L’Osservatorio Multicanalità si propone di monitorare l’evoluzione del consumatore multicanale e il ruolo di internet e della tecnologia nelle dinamiche di acquisto.

la tendenza degli italiani a connettersi sempre più in mobilità: oggi il 56% di noi possiede uno smartphone in connessione, dato ci fa saltare in testa alla classifica europea di penetrazione mobile. Anche i tablet hanno un peso rilevante nelle nostre abitudini di consumo mediatico: l’ 85% lo utilizza per navigare su Internet, controllare la posta elettronica, scaricare applicazioni e leggere. Tutte queste attività, che possiamo chiamare di aggiornamento, sono facilitate dalla velocità di navigazione, dal trasporto e dalla semplicità di utilizzo del mezzo.

I device mobili incrementano anche il social networking: Facebook mantiene il maggior numero di consensi e il suo utilizzo mensile si attesta intorno alle 7 ore mensili per utente e 750 pagine visitate. Da vicino lo tallona Google+ che registra interessanti performance, e poi Twitter. Linkedin si configura solo in quarta posizione.

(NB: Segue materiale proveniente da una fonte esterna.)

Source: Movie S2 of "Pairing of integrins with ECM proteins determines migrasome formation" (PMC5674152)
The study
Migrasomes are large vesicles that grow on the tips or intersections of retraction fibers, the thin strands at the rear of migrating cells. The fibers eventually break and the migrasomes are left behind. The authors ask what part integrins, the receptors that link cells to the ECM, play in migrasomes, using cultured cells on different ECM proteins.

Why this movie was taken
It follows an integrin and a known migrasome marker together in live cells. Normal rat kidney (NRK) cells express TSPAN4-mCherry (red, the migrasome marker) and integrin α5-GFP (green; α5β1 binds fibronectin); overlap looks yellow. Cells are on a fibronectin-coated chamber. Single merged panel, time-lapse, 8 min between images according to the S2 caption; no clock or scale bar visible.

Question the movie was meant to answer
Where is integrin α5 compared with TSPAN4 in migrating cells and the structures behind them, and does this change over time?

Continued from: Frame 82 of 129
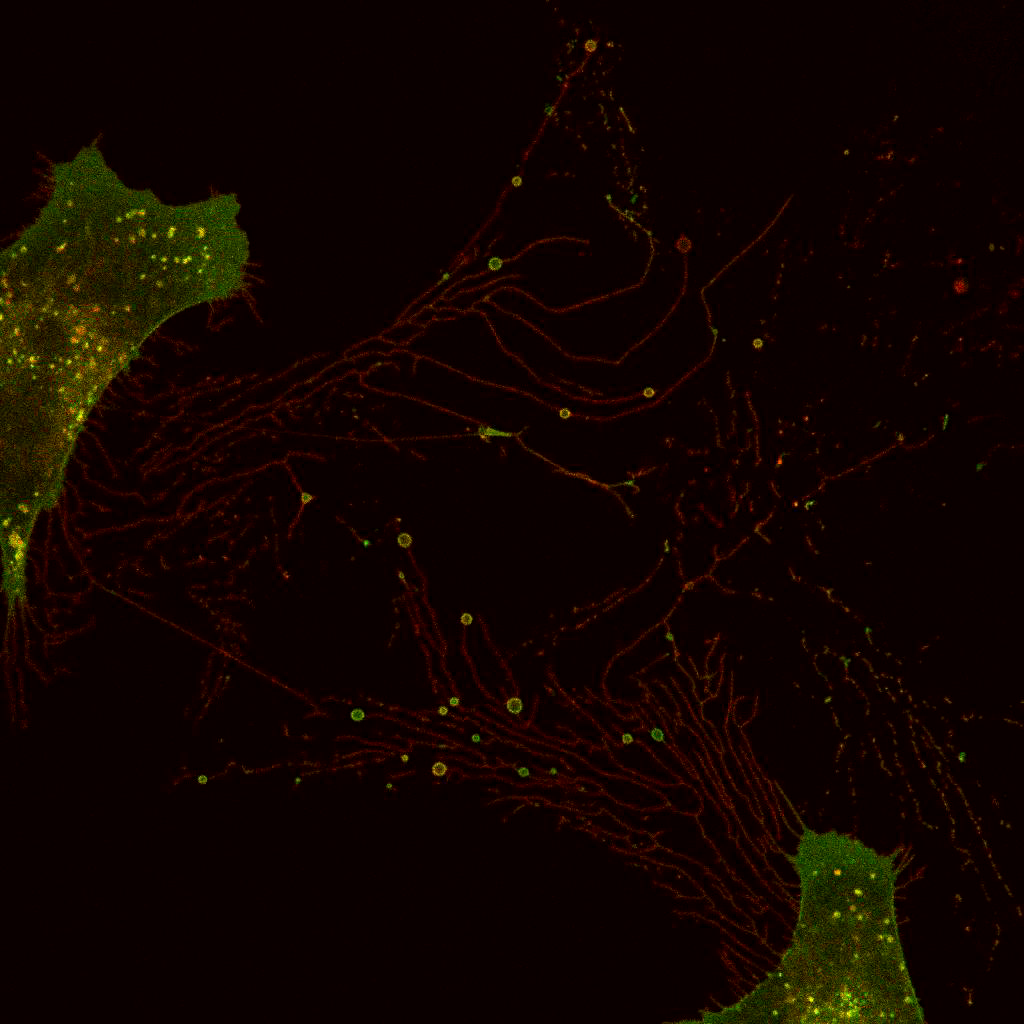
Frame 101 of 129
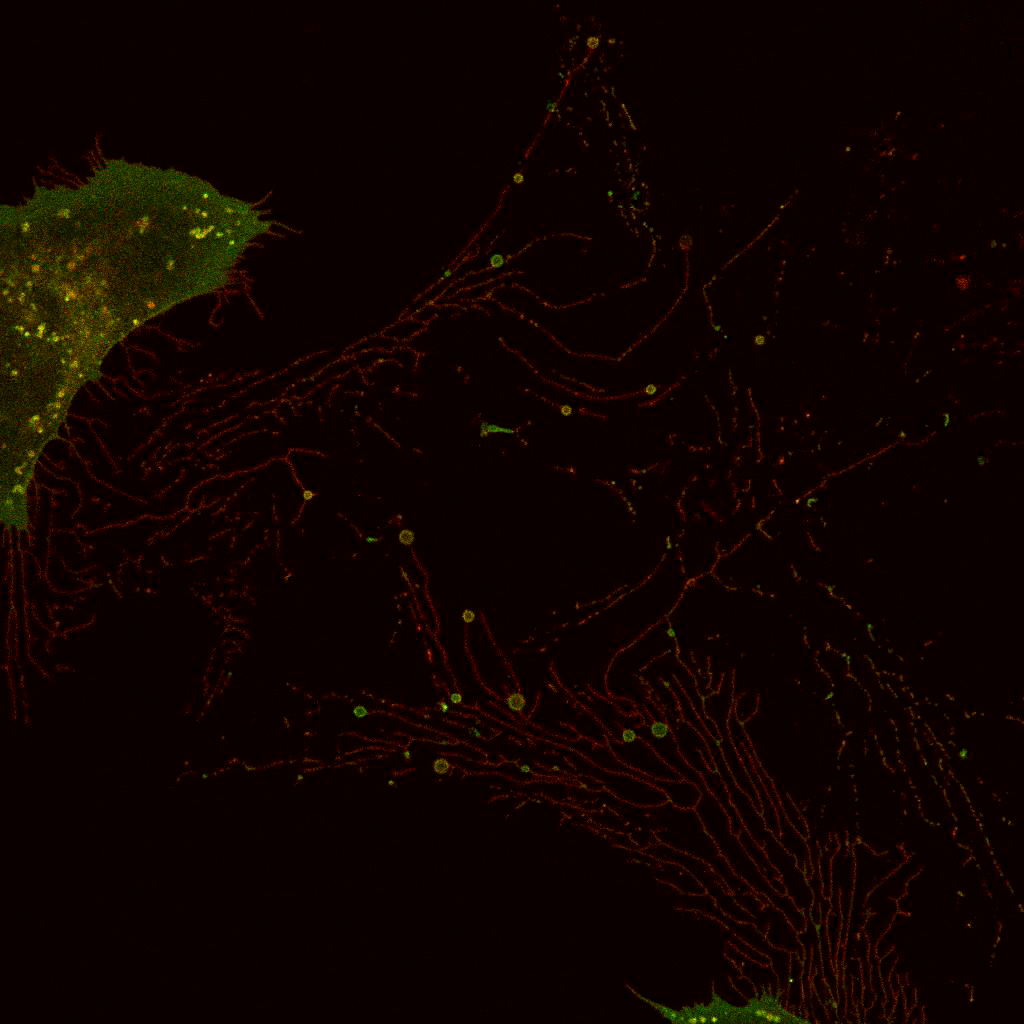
The lower cell has almost left the field, laying down the densest fan of fibers so far. Its rear first narrowed to an α5-rich taper, then withdrew fast, probably as contraction overcame the remaining tail adhesions. The new fan is TSPAN4-dominated and nearly bare of α5 spots, apart from a few on strands along the tail's path, again fitting delayed enrichment.

Older fibers are disintegrating across the upper cell's network. The long strand linking it to the lower fan broke early; other fibers then became beaded and gapped. Two migrasomes stayed in place as the fiber joining them fragmented, and the α5-rich anchor outlasted strands on both sides, supporting independent grip on fibronectin.

On the lower cell's older fan, some rings swelled further, while others collapsed late into small or irregular α5-bearing remnants. A dual-labelled vesicle already sitting on a branch point near the upper cell changed from a triangular to a round outline while its fibers stayed attached, perhaps as their pull on it slackened. The upper cell drew its side lamella to a point and shortened its tail, shedding parallel fibers.

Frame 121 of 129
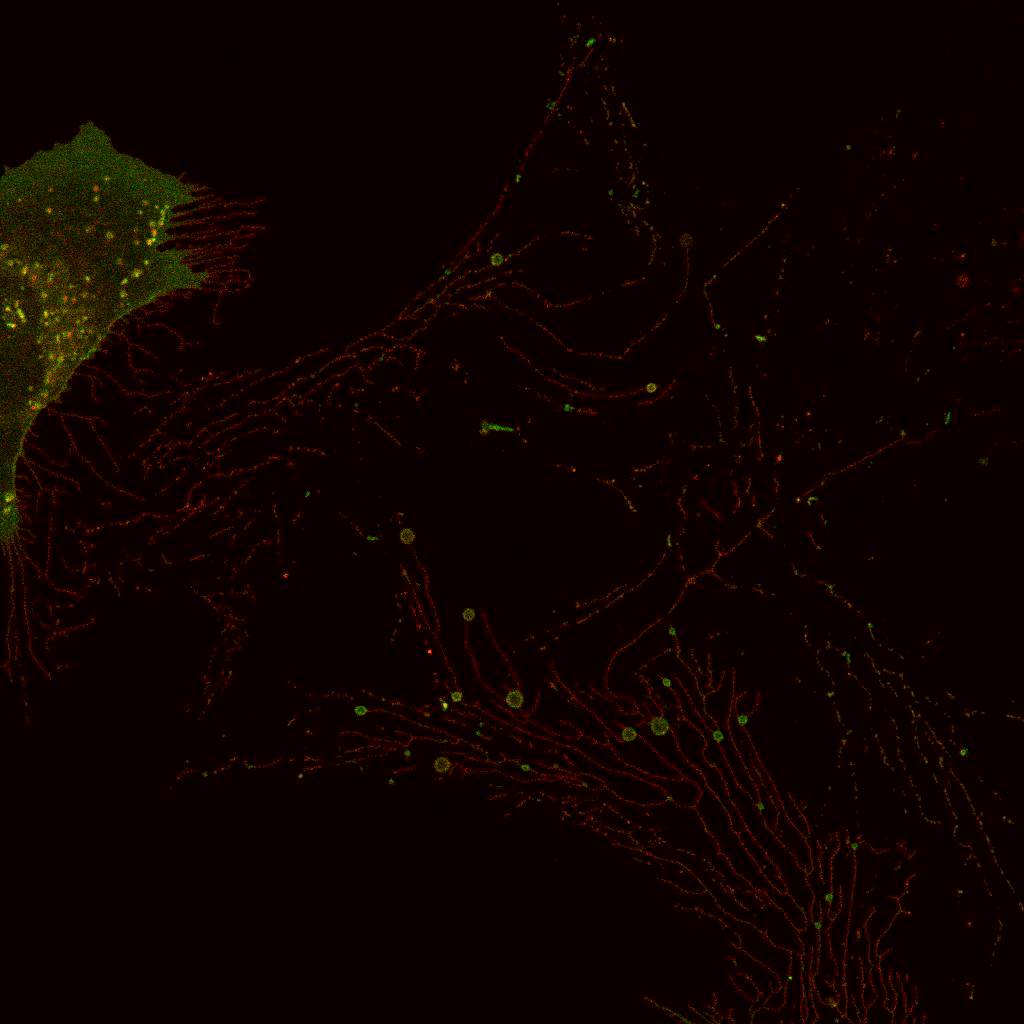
The old migrasomes are collapsing, and they leave their integrin behind. Five vesicles carrying both markers failed one after another, including the one at the far tip of the longest upper fiber, which held its ring until late. Each shrank in place to a small, often flattened α5-rich patch with little TSPAN4. Probably the α5 was bound to fibronectin on the underside and stayed attached while the rest of the membrane was lost. One of these vesicles lost its fiber before collapsing. An α5-rich spot can therefore be either a precursor or a remnant, and only its history tells which.

Meanwhile the lower cell's fan, nearly bare before, gained α5 spots, first on its older part and then nearer the departing cell, which has now left the field. Some are already small rings, again fitting enrichment set by fiber age. A few larger rings there kept swelling.

The upper cell withdrew its side lamella, its edge bowing inward between anchored points as parallel, TSPAN4-dominated fibers lengthened.

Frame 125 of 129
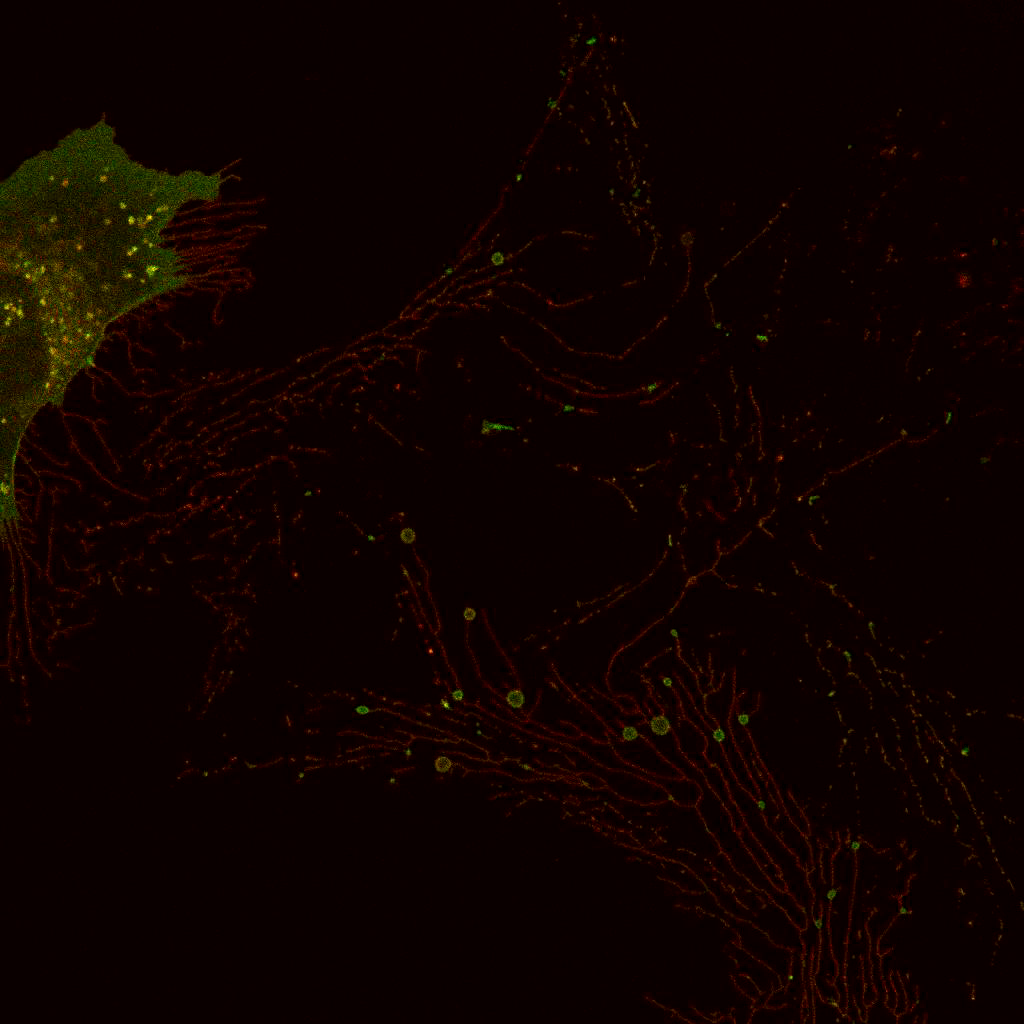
Integrin α5 is still being sorted along the abandoned fibers while older migrasomes fail. The dual-labelled migrasome on the curved fiber in the old network has now collapsed to a small α5-rich patch in the same place. Its fiber persists in pieces, which again suggests that matrix-bound integrin outlasts the rest of the vesicle's membrane. On the departed lower cell's newest fan, another α5 spot has appeared on a side fiber and a neighbouring spot has swollen slightly. No cell body is in view there, so this enrichment probably redistributes α5 already in the fiber membrane. The large rings on the older fan barely changed, so migrasome lifetimes differ widely.

The upper cell pushed its trailing corner out over bare matrix, beside its parallel fibers. Two short strands at the new tip could be filopodia or fibers from a brief retraction. The lobe just below withdrew, lengthening its TSPAN4-dominated fibers, and the tail shortened slightly.

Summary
Migrating NRK cells shed rear membrane as retraction fibers held on fibronectin, and migrasomes grow on those fibers. The file holds only 27 separate time points, each repeated for four or five frames, so at 8 min apart the movie spans about 3.5 h. At the start, TSPAN4 dominated most fibers, integrin α5 dominated the cell bodies, and older migrasomes varied in content. By 16 min (frame 10) the upper cell had withdrawn its tail, and α5-rich spots had appeared at bends, junctions and tips of its fibers. By 40 min (frame 25) several had swollen in place into rings. The lower cell's fan repeated this sequence, with spots by 80 min (frame 49) and rings by 104 min (frame 63). Its last dense fan was nearly bare at 168 min (frame 101), but carried spots and small rings by 200–208 min, as the cell left view. Meanwhile older fibers beaded and broke, and migrasomes collapsed from early on; between 168 and 208 min at least six shrank to small α5-rich patches. Several large rings outlasted them.

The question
Integrin α5 is in the cell surface and intracellular puncta, many shared with TSPAN4. Behind the cells, TSPAN4 marks the fibers along their length, while α5 concentrates in spots and migrasomes, where the markers often overlap. This changes over time: new fibers look nearly bare of α5 spots, spots appear later, many become dual-labelled rings, and many collapsed vesicles keep mainly α5 (frames 1, 10, 25, 49, 101 and 125). The order of arrival can be estimated. Among 22 spots followed from their start, α5 reached half its rise more than 2 min before TSPAN4 in 16 or 17, and after it in one. The typical lead, about 4 min, is shorter than the 8-min sampling, so the order is a consistent trend rather than a precise delay. It agrees with other work in which α5 foci form before TSPAN4 is recruited (PMC10397319) and early swellings carry little TSPAN4 (PMC9950420). The movie does not show whether α5 is needed for migrasome formation.

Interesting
First, α5 spots kept arising on the last fan while the lower cell was reduced to a sliver at the field edge, and one appeared after it had gone (frames 101–125). Integrin already in the fiber membrane may cluster without further delivery from the cell body. I am confident of the appearance, less so of the source, since fibers could still connect outside the field. Severing fibers with a laser, then photobleaching or photoconverting α5 on them, would test this.

Second, collapsing migrasomes left α5-rich patches where they had stood (clearest in frames 101–125). The one at the far tip of the longest fiber lost nearly four-fifths of its TSPAN4 but under a fifth of its α5 within one 8-min step. Bound integrin may hold the basal membrane after the rest is lost. The residues are clear; the mechanism is a guess, and not every collapse leaves mainly α5. A membrane dye, a luminal marker and active-β1 staining, with and without fibronectin-binding blockade, would help.

Third, some rings shift toward TSPAN4 as they age. At that same far tip the TSPAN4-to-α5 ratio nearly doubled between frames 10 and 49, while the ratio in the upper cell body stayed almost constant, so unequal bleaching is an unlikely cause. My confidence is moderate, because other rings kept a steady balance. Raw separate-channel quantification with swapped fluorophores would test it.

Nuovi stili di vita comportano a loro volta nuovi stili di consumo e di consumatori riassunti in 4 categorie:

  1. newbie: 5,3 milioni di individui,  hanno un  basso livello di interazione con le aziende, sono refrattari all’innovazione e hanno un processo d’acquisto poco strutturato
  2. old style surfer: 7,7 milioni di individui,target più rilevante con alta percentuale maschile. Attività di acquisto vecchio stile effettuata per risparmiare tempo.
  3. social shopper: 10,7 milioni di individui,Elevato grado di interazione con altri utenti e aziende. Esperti di shopping e di smart choice.
  4.  hyper reloaded: 7,6 milioni di individui,Hanno un’intensa vita sociale e durante il processo di acquisto vanno alla ricerca di molte informazioni.